WHAT NEEDS TO BE DONE
Repeat the records below line by line, exactly, finishing on the line that contains "Frame 457 of 1376".

=== DATA FOR REVIEW ===

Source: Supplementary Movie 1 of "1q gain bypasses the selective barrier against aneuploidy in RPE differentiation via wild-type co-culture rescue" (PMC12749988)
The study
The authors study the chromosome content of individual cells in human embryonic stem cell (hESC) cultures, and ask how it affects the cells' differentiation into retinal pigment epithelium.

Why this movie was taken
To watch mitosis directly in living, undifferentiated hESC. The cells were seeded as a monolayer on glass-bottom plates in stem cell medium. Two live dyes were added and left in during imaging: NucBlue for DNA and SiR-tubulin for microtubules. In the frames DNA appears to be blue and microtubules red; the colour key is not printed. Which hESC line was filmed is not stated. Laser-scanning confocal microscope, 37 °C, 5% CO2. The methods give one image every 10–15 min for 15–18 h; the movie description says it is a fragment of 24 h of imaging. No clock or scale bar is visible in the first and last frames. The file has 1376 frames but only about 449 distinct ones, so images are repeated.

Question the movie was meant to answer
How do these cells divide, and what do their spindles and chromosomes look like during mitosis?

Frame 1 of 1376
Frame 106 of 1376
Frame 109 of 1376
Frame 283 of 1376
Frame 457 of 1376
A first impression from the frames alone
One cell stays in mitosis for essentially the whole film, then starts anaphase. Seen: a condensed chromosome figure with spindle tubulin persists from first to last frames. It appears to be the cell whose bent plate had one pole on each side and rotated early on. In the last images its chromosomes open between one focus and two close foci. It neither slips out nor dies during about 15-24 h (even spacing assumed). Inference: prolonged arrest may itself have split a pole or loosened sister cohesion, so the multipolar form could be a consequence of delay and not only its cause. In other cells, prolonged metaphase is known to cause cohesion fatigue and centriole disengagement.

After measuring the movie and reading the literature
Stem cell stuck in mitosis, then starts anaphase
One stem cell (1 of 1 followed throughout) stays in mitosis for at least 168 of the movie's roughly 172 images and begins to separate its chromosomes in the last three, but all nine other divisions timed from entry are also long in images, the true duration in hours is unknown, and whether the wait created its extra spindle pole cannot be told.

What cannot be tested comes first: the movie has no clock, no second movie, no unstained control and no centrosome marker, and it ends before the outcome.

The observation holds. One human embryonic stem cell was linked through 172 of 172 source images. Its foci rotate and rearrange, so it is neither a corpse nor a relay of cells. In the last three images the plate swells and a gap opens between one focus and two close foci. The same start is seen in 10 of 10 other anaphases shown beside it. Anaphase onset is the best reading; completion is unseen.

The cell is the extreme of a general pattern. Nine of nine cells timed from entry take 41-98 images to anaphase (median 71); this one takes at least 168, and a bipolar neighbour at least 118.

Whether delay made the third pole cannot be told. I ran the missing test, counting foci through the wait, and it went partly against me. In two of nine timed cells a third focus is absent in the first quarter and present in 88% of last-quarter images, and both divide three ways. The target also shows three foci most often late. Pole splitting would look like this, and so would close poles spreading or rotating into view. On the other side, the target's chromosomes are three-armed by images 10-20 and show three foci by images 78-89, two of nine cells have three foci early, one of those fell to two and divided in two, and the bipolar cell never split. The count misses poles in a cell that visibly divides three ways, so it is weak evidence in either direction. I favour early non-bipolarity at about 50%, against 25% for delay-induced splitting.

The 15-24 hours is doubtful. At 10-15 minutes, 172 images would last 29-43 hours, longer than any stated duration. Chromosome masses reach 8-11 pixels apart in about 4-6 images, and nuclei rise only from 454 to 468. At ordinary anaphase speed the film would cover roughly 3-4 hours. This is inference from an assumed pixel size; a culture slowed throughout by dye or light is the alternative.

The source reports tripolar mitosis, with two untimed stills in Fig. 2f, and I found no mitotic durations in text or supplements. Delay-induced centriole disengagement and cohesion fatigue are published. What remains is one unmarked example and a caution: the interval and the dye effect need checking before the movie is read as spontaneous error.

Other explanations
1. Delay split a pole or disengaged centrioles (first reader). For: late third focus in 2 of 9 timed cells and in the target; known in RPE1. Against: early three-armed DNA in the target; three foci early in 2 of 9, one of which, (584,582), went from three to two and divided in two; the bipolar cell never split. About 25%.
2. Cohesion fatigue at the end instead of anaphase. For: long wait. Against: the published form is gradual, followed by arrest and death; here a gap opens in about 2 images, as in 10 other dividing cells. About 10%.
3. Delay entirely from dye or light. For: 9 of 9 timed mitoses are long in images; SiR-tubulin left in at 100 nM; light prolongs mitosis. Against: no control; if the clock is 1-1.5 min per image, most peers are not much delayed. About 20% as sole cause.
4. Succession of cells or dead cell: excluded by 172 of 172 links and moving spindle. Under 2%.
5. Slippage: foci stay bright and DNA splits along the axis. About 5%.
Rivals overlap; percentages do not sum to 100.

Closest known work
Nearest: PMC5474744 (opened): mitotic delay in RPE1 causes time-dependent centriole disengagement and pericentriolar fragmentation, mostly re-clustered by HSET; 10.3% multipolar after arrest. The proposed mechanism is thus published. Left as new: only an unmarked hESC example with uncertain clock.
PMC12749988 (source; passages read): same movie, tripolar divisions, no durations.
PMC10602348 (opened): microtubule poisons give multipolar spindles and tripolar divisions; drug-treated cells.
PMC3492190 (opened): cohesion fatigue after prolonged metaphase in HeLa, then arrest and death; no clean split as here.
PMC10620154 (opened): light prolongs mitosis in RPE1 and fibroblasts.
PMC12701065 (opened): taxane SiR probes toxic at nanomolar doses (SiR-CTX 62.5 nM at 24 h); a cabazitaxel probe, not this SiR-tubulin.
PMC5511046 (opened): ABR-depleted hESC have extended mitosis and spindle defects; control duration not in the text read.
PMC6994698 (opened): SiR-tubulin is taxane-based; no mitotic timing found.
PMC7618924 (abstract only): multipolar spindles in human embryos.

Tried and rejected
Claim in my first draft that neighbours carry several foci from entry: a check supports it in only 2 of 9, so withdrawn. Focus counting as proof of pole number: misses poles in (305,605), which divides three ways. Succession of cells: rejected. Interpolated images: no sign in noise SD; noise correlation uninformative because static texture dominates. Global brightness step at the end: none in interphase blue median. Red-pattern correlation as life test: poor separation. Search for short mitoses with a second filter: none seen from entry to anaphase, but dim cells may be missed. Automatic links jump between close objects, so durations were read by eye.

===

ANSWER SPACE
Source: Supplementary Movie 1 of "1q gain bypasses the selective barrier against aneuploidy in RPE differentiation via wild-type co-culture rescue" (PMC12749988)
The study
The authors study the chromosome content of individual cells in human embryonic stem cell (hESC) cultures, and ask how it affects the cells' differentiation into retinal pigment epithelium.

Why this movie was taken
To watch mitosis directly in living, undifferentiated hESC. The cells were seeded as a monolayer on glass-bottom plates in stem cell medium. Two live dyes were added and left in during imaging: NucBlue for DNA and SiR-tubulin for microtubules. In the frames DNA appears to be blue and microtubules red; the colour key is not printed. Which hESC line was filmed is not stated. Laser-scanning confocal microscope, 37 °C, 5% CO2. The methods give one image every 10–15 min for 15–18 h; the movie description says it is a fragment of 24 h of imaging. No clock or scale bar is visible in the first and last frames. The file has 1376 frames but only about 449 distinct ones, so images are repeated.

Question the movie was meant to answer
How do these cells divide, and what do their spindles and chromosomes look like during mitosis?

Frame 1 of 1376
Frame 106 of 1376
Frame 109 of 1376
Frame 283 of 1376
Frame 457 of 1376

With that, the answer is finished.